The first step is to understand what magnetic field is. So, when you have calculated a magnetic field, what is it?

7. May 17, 2010

### crosbykins

-magnetic field is magnetic force a magnetic can produce. the strength of the magnetic field (B) is directly proportional to current and directly proportional to number of loops if current is constant.

8. May 17, 2010

### crosbykins

can someone please help me indentify the original field strength, B, in the info given. Is it 30N? Isn't B supposed to be measured in telsa (T)....Please someone respond...before the morning...

9. May 17, 2010

### fearTheEcma

This is partially true. A magnetic field is a potential. When something is put into a magnetic field, some effect, such as attraction or repulsion, will be experienced by the object.

Also, magnetic field is directly proportional to current and directly proportional to number of loops for a solenoid. This is a specific case. It is not bad to memorize results like this, but it is a problem to think that these specific results apply generally.

*steps off soapbox*

This is actually kind of an interesting problem.

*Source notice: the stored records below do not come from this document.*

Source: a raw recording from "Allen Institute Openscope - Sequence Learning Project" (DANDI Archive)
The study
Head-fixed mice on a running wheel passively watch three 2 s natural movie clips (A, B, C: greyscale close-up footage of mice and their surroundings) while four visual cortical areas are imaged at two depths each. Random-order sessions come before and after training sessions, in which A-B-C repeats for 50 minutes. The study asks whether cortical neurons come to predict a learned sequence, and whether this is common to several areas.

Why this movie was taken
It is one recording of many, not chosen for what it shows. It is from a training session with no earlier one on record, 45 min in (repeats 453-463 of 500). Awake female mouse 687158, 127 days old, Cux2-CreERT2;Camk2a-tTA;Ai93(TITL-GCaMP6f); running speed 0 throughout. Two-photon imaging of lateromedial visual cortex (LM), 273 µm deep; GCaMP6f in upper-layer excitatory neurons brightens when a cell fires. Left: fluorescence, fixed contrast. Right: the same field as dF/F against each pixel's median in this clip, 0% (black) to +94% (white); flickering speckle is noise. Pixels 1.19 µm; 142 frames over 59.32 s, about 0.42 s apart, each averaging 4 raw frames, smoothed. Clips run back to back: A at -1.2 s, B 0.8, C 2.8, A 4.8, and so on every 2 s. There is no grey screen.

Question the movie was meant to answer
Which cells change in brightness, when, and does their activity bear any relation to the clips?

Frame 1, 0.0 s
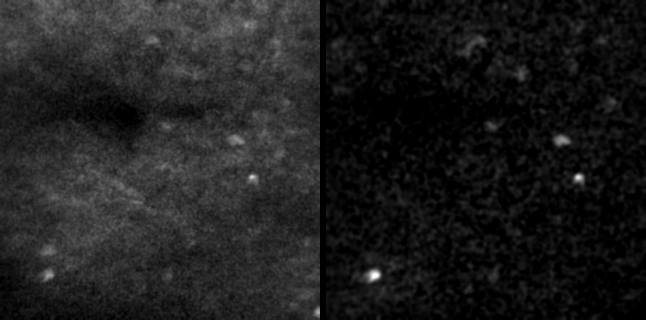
This is a sparse-firing patch of lateromedial visual cortex, a higher visual area that receives much of its input from V1. The labelled Cux2-lineage neurons are upper-layer excitatory cells that excite one another and are held in check by inhibitory neurons, unlabelled here. When one spikes, calcium enters through voltage-gated channels and GCaMP6f brightens, then fades over several hundred milliseconds, so each flash reports recent firing, blurred in time. After about 450 repeats of A-B-C, the question is whether particular cells fire at a fixed point in each 6 s cycle, as visual drive or learned prediction would require, or independently of the clips.

At this moment, 1.2 s into clip A, only a few cells are active. One soma in the lower left is strongest, with two more on the right side, below the vessel's level; a few weaker cells and a curved patch near the top, possibly a process or cell rim, rise slightly above their medians. The lower-left cell's neighbour is bright in fluorescence but barely in dF/F, so it is near its usual level. Most of the tissue is diffuse neuropil with fine neurites, and the dark band is probably a blood vessel or its shadow. One frame cannot link any cell to clip A; that needs recurrence at about 6 s intervals.

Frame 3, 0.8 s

So, a magnetic field can create a pressure (thank you wikipedia). This pressure (force per unit area) is proportional to the magnetic field strength. The relation is $$P_B=B^2/(2\mu_0)$$. From this, you might be able to determine the initial magnetic field. However, knowing that $$P_B$$ is proportional to a fixed quantity in the problem, you should then be able to solve the initial problem.

10. May 17, 2010

### crosbykins

this is what i did:

a) 3.0A/1.5A
= 2

B, magnetic field strength, will be doubled.

b) 750/500
=1.5

B, magnetic field strength, will be increased by a factor of 1.5.

c) 2*1.5
= 3

B, magnetic field strength, will be tripled.

-is that correct...

11. May 17, 2010

### crosbykins

...the course i am in, is just university gr. 11 physics...am i supposed to use pressure in my calculations...what is the pressure...no value is given in the question

12. May 18, 2010

### fearTheEcma

Pressure, force per unit area, is most likely necessary to solve the problem. You know that you can assume that the area of the object does not change. Thus, the force that you are given is directly proportional to the magnetic field, which is directly proportional to the current and number of turns of a solenoid.

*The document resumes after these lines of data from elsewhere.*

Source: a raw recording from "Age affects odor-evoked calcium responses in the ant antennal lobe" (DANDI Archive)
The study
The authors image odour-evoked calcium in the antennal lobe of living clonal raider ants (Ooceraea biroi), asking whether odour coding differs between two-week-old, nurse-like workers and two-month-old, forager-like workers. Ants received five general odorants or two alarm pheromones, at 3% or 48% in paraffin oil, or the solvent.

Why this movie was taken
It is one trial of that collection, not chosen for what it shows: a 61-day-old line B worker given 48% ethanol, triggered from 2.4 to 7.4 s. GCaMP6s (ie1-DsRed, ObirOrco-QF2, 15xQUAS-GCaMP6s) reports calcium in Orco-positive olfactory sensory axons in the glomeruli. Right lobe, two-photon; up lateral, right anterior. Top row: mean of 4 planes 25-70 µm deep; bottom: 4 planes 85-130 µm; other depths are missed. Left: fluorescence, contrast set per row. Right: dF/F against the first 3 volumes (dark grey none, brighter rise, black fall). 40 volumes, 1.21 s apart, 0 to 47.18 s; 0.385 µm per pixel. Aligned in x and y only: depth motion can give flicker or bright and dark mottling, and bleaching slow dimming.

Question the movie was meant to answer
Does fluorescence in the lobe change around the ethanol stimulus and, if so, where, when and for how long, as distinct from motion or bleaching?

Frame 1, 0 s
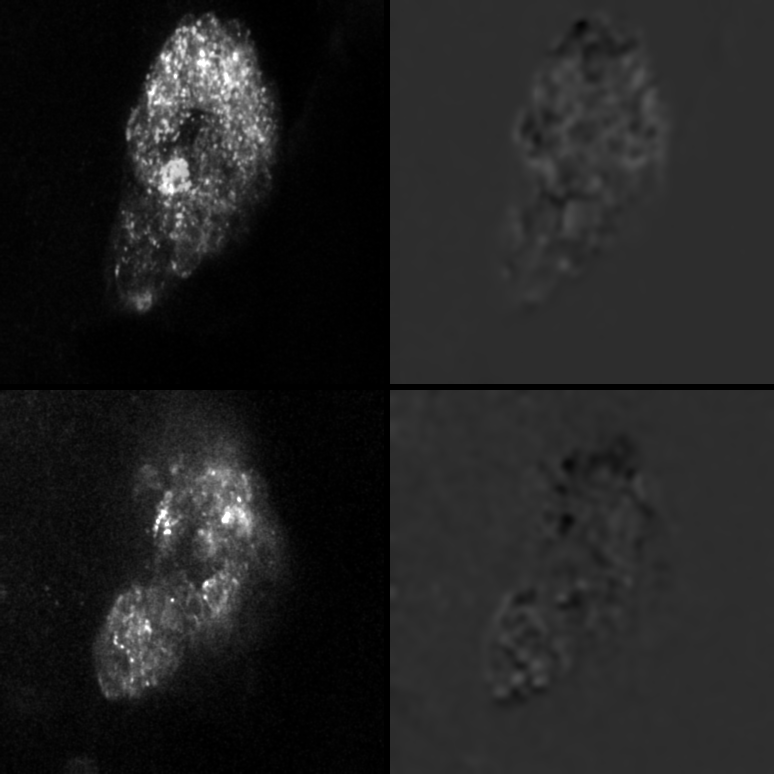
The antennal lobe is the ant's first olfactory relay, and here it is at rest before ethanol arrives. Sensory neurons in the antenna send axons into the lobe, where axons sharing a receptor type generally converge on one glomerulus and synapse onto projection neurons and local interneurons. When an odorant opens Or/Orco channels, spikes reach the terminals, calcium enters, transmitter is released and GCaMP6s brightens. The driver targets these Orco-positive axons, so within the lobe the movie reports input, not output. Ethanol will test which glomeruli, if any, this forager-aged worker recruits.

Resting GCaMP6s already outlines the neuropil. In the shallower planes, densely punctate terminals surround a dim core, probably fibres or neuropil poor in labelled axons, and one compact bright glomerulus-like cluster lies posteromedial to it. The deeper planes show a rounded medial-posterior lobe and a patchier lateral-anterior group. High resting brightness may reflect axon density or sensor level as much as calcium.

No glomerulus-sized rise stands out in dF/F. Fine light and dark mottling, with darker patches at the lateral edge at both depths, fits slight depth movement within the baseline, which includes this volume. That mottling sets the noise a real response must exceed.

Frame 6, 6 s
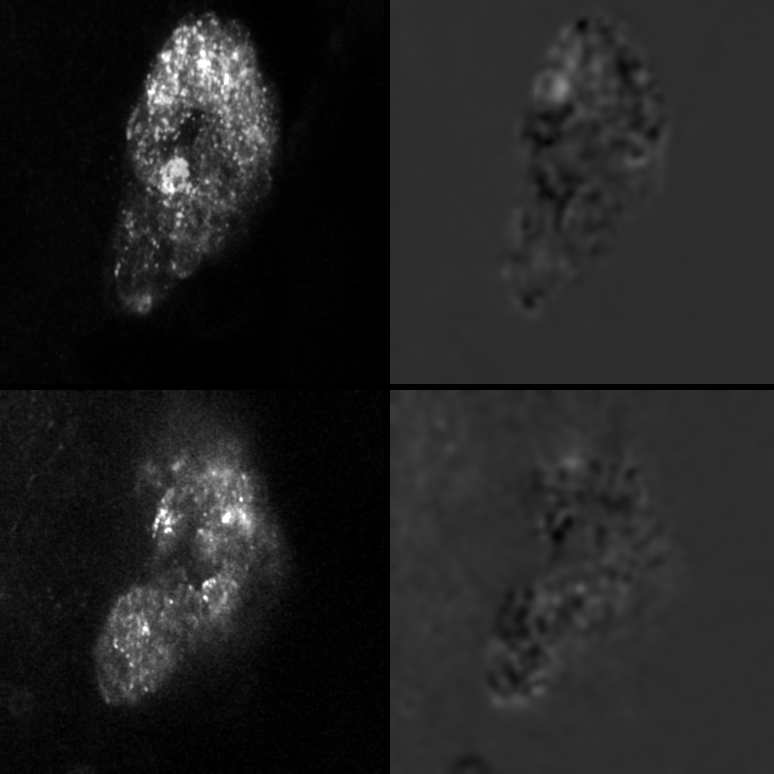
Labelled neurons probably begin to respond around the stimulus, both inside the lobe and beside it. In the shallower planes, a compact, rounded patch of Orco-positive axons on the posterolateral shoulder of the lobe brightens faintly at about 5 s (roughly 10%) and clearly by 6 s (roughly 30%), when a matching cluster also stands out in raw fluorescence. Its glomerulus-like size and growth over two volumes fit calcium entering terminals that share a receptor. The lag of 2-3 s after the trigger could combine odour travel, slow GCaMP6s rise and volume sampling.

In the deeper planes, fine labelled fibres some 40 µm posterior to the lobe's lateral end brighten abruptly at 5 s, with a slight glow around them, and stay bright at 6 s. The brain hardly shifts sideways, so calcium entry is likelier than displacement, though depth motion is not excluded. They lie outside the glomeruli and the movie does not show which cells they belong to.

The rest of the lobe shows no coordinated recruitment, and the bright posteromedial cluster does not rise. A small deep posterolateral spot appears at 4 s, is lost at 5 s and is faint at 6 s, so it cannot yet be told from motion. Dark patches in the deep medial-posterior lobe, strongest at 5 s with a bright medial rim, and a paired dark-bright medial tip above, suggest tissue displacement rather than inhibition.

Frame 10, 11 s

Now, you know the magnetic field from a solenoid is proportional to the current and number of turns. Thus, you should be able to figure out the new force based on the old force.

If you are having trouble seeing how to solve this problem, write down the equations you know, in this case the equation above for pressure from a magnetic field, pressure in terms of force, and magnetic field in terms of the current and number of turns for the solenoid. Then, plug one known equation into another equation. You should be able to reduce the equations so that you are equating one unknown to a set of knowns or constants.

If you really get stuck, post what you have figured out so far. Please include equations.

13. May 18, 2010

### fearTheEcma

That is all correct, now you just need to relate that to force.

14. May 18, 2010

### crosbykins

ok so, force is directly proportional to magnetic field strength...so the answers for f are the same

a) 2F

b) 1.5F

c) 3F

so...but what is F

15. May 18, 2010

### fearTheEcma

Pressure is force per unit area. However, I incorrectly stated above that pressure is directly proportional to the magnetic field. It is related, but not by direct proportionality. You should be able to see the relation in the equation that I included.

Now that you know the relation between magnetic field and pressure, as well as between pressure and force, you should be able to determine the force.